The proportion of Black children up to date on immunizations in almost all age groups was lower than that of children in other racial and ethnic groups. That was most pronounced in those turning 18 months old: Only 41 percent of Black children that age were caught up on vaccinations in September 2020, compared to 57 percent of all children at 18 months, said DeSilva, who led that study.

A CDC study of data from the National Immunization Surveys found that race and ethnicity, poverty and lack of insurance created the greatest disparities in vaccination rates, and the authors said extra efforts are needed to counter the pandemic’s disruptions.

Measles is among the most contagious diseases known to humankind, meaning that we have to keep very high vaccination coverage to keep it from spreading.

Dr. Sean O'Leary, Children's Hospital Colorado

In addition to the problems caused by Covid, Miller said, competing life priorities, like work and school, impede families’ efforts to keep up with shots. Weekend vaccination clinics can help working parents get their children caught up on routine immunizations while they get flu or Covid shots. Miller and O’Leary also said reminders by phone, text or email can boost immunizations.

“Vaccines are so effective that I think it’s easy for families to put immunizations on the back burner, because we don’t often hear about these diseases,” Miller said.

It’s a long and nasty list that includes hepatitis A and B, measles, mumps, whooping cough, polio, rubella, rotavirus, pneumococcus, tetanus, diphtheria, human papillomavirus and meningococcal disease, among others. Even small drops in vaccination coverage can lead to outbreaks. And measles is the perfect example that worries experts, particularly as international travel opens up.

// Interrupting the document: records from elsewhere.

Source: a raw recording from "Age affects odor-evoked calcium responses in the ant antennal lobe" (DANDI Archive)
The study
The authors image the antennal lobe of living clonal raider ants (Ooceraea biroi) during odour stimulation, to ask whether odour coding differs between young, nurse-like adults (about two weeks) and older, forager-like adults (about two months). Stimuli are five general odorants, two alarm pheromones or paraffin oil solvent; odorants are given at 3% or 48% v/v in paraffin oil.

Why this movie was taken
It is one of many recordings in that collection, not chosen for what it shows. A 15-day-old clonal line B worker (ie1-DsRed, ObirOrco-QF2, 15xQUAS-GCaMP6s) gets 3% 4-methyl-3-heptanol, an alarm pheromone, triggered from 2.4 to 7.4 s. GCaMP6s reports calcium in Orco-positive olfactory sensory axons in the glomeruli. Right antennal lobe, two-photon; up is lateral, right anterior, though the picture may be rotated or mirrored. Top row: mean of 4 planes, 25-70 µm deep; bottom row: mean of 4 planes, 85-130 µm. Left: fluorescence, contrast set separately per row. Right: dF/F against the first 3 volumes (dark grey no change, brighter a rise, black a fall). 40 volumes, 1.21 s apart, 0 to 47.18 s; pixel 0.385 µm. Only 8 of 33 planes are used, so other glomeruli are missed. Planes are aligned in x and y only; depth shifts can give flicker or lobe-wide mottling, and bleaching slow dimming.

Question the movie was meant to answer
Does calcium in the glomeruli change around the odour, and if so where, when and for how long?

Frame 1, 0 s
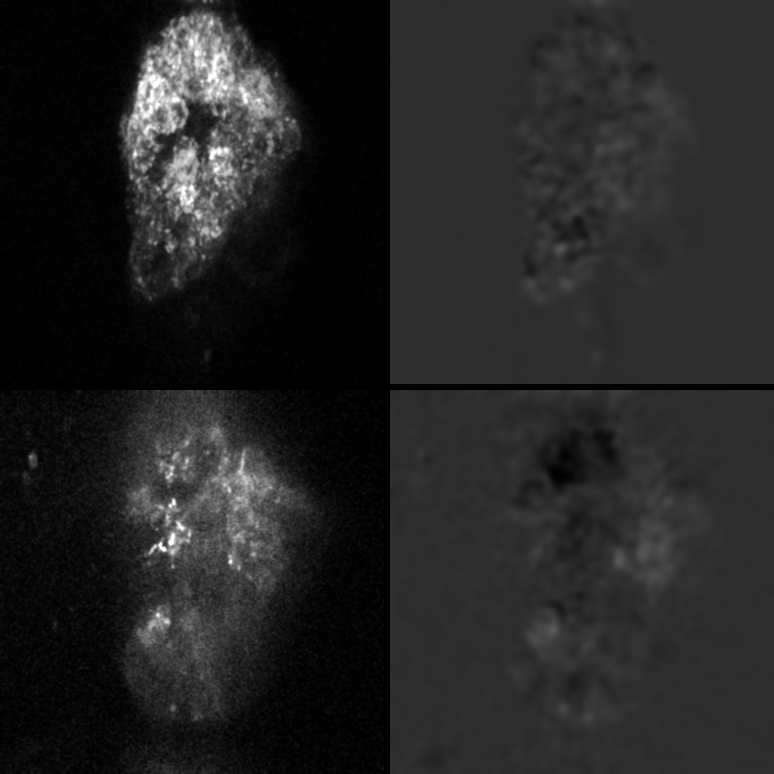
Olfactory sensory neurons in the antenna send their axons into this antennal lobe, where axons sharing a receptor generally converge on the same glomerulus and synapse onto projection neurons and local interneurons. In most ant sensory neurons, an odorant receptor pairs with Orco to form a cation channel. Odour opens it, the neuron fires, and calcium enters the axon terminals to drive transmitter release. GCaMP6s reports that calcium only in Orco-positive axons, so postsynaptic cells stay invisible. Ants have hundreds of glomeruli, and the test is which of those sampled here respond to 4-methyl-3-heptanol.

The odour has not been triggered, so the lobe is at rest. Axon terminals densely fill the superficial glomeruli, packed around a dim core that probably holds little labelled neuropil. Deeper down, sparser bright strands look like axon bundles or coarse terminals among fainter glomeruli. The deep medial end is a dim compartment about 45 µm across, far wider than the 10-17 µm of ring-shaped superficial glomeruli; I call it the large medial glomerulus, but it may hold several. Resting brightness mixes reporter amount, axon density and basal calcium, so bright glomeruli need not be active.

In the deep planes, one lateral cluster sits below baseline while an anterior patch and the terminals at the posterior edge of the large medial glomerulus sit slightly above it. Because this volume is part of its own baseline, these differences probably reflect spontaneous calcium fluctuation or a depth shift, not an odour response.

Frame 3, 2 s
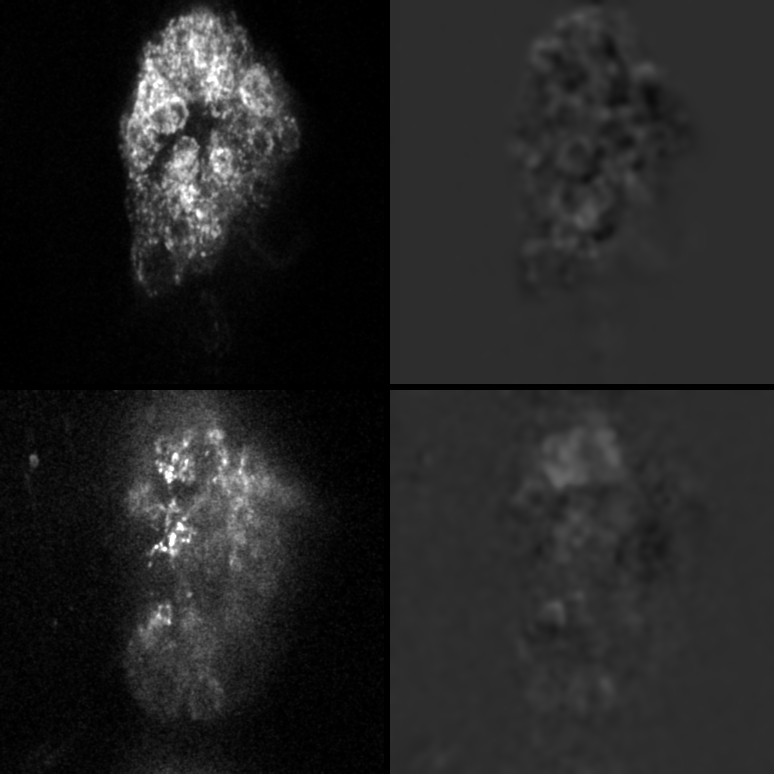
The lobe is still effectively at rest: this volume falls at the odour trigger, and the pheromone still has to travel to the antenna, enter the sensilla and open receptor-Orco channels. The deep lateral cluster climbs from below baseline through near zero at 1 s to modestly above it, with its coarse terminals brighter, while the deep anterior patch goes from above baseline to below. The lateral rise began before the trigger, so it is unlikely to be evoked.

Tissue movement in depth is the likelier cause. Superficial glomeruli now show sharper rims, and the most medial one looks hollow, as if the planes cut them at another level. Axon terminals often cluster toward a glomerulus's rim in insects, so a small shift changes how much labelled neuropil is sampled. Spontaneous firing in the lateral axons could contribute. Because all three volumes form the baseline, an odour response must exceed these swings and persist.

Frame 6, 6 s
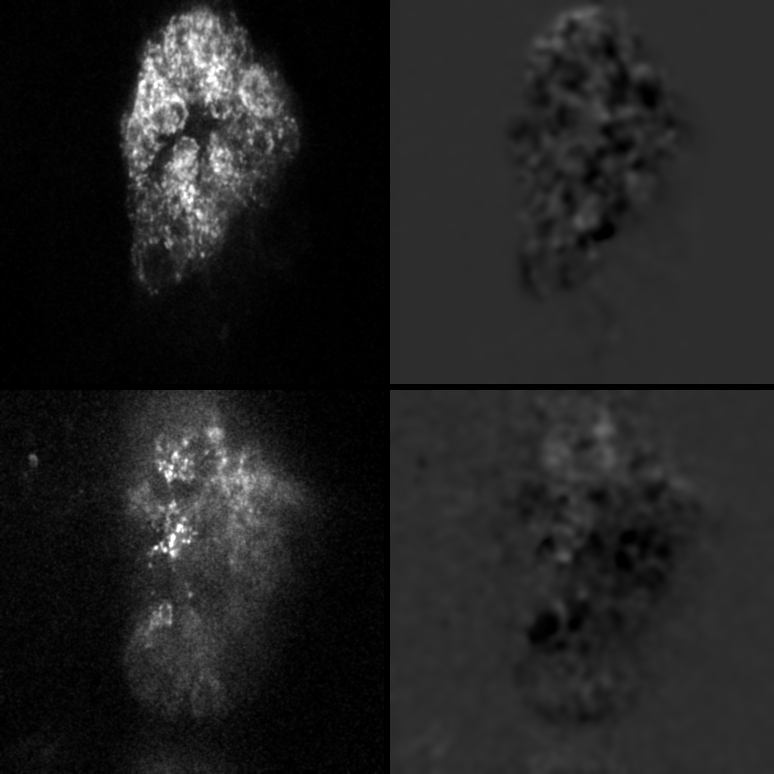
About 4 s after the trigger, no sampled glomerulus shows a convincing pheromone-evoked calcium rise. The deep lateral cluster returns to near baseline at 4 s, then is modestly and unevenly above it at 5 and 6 s, no stronger than its swing at the trigger. A weak response there remains possible.

The clearer trend is a fall. The deep anterior neuropil drops progressively below baseline, and the axon terminals at the posterior edge of the large medial glomerulus stay below it, lowest at 6 s. Odour can suppress sensory axons, by inhibiting the receptor or through GABA from local interneurons, but a depth shift fits better. At 5 s a bright crescent borders the medial loss, as if the terminals were displaced, and the deep anterior strands blur. Superficially, rises and falls intermingle within glomeruli, and one central glomerulus loses its sharp rim.

Silence so far need not mean no response. The odour still has to reach the antenna after the trigger, and in this ant's other recording with the same odour the deep medial neuropil is also still at baseline at this time. Responsive axons could also lie in unsampled planes.

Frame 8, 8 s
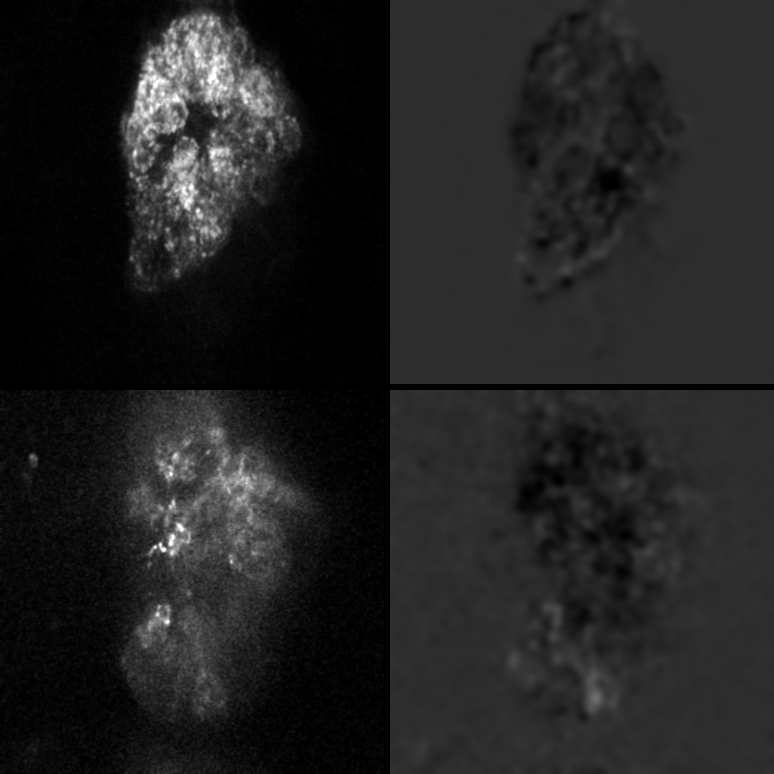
As the odour trigger ends, sensory axons at the anterior edge of the large medial glomerulus, or in a small neighbour overlapping it, brighten in what is probably the start of a pheromone response. They go from baseline at 6 s to about 30% above it at 7 s and stay about 20% above at 8 s. Calcium entry through pheromone-driven firing would do this. The axon texture and glomerular border sharpen too, so a depth shift may contribute. The onset, 4 to 5 s after the trigger, is slow for receptor-Orco channels, but odour delivery could account for the delay. This ant's other recording with the same odour shows a rise at the matching place in the same volume, as do two other young ants at a similar place; its propionic acid recording does not.

The weak lateral response left open earlier now looks unlikely: that deep cluster falls below baseline at 7 s, before the trigger ends, and further at 8 s. Sustained suppression also loses support. The posterior terminals of the medial glomerulus go from a strong loss, through a paired bright crescent and loss, to near baseline, while the deep anterior neuropil largely recovers. Superficially, the fall becomes widespread at 8 s with a thin bright line along the medial border, as expected if tissue moved.

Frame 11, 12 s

“Measles is among the most contagious diseases known to humankind, meaning that we have to keep very high vaccination coverage to keep it from spreading,” O’Leary said.

In 2019, 22 measles outbreaks occurred in 17 states, mostly in unvaccinated children and adults. O’Leary said outbreaks in New York City were contained because surrounding areas had high vaccination coverage. But an outbreak in an undervaccinated community still could spread beyond its borders, he said.

In some states, significant numbers of parents were opposed to routine childhood vaccinations even before the pandemic for religious or personal reasons, posing another challenge for health professionals. For example, 87 percent of Colorado kindergartners were vaccinated against measles, mumps and rubella during the 2018-19 school year, one of the country’s lowest rates.

The rates bumped up to 91 percent in 2019-20, but they are still below the CDC’s target of 95 percent.

O’Leary said he does not see the same level of hesitance for routine immunizations as for Covid. “There has always been vaccine hesitancy and vaccine refusers. But we’ve maintained vaccination rates north of 90 percent for all routine childhood vaccines for a long time now,” he said.

Malini said the “ripple effects” of missed vaccinations earlier in the pandemic continued into this year. As children returned to in-person learning this fall, schools may have been the first place families heard about missed vaccinations. States set vaccination requirements and allowable exemptions for entry at schools and child care facilities. Last year, Colorado passed a school entry immunization law that tightened allowable exemptions.

“Schools, where vaccination requirements are generally enforced, are stretched thin for a variety of reasons, including Covid,” O’Leary said, adding that managing vaccination requirements may be more difficult for some, but not all, schools.

Anayeli Dominguez, 13, was at the Westminster clinic for a TDAP vaccination because her middle school had noticed she was not up to date.

“School nurses play an important role in helping identify students in need of immunizations, and also by connecting families to resources both within the district and in the larger community,” said Denver Public Schools spokesperson Will Jones.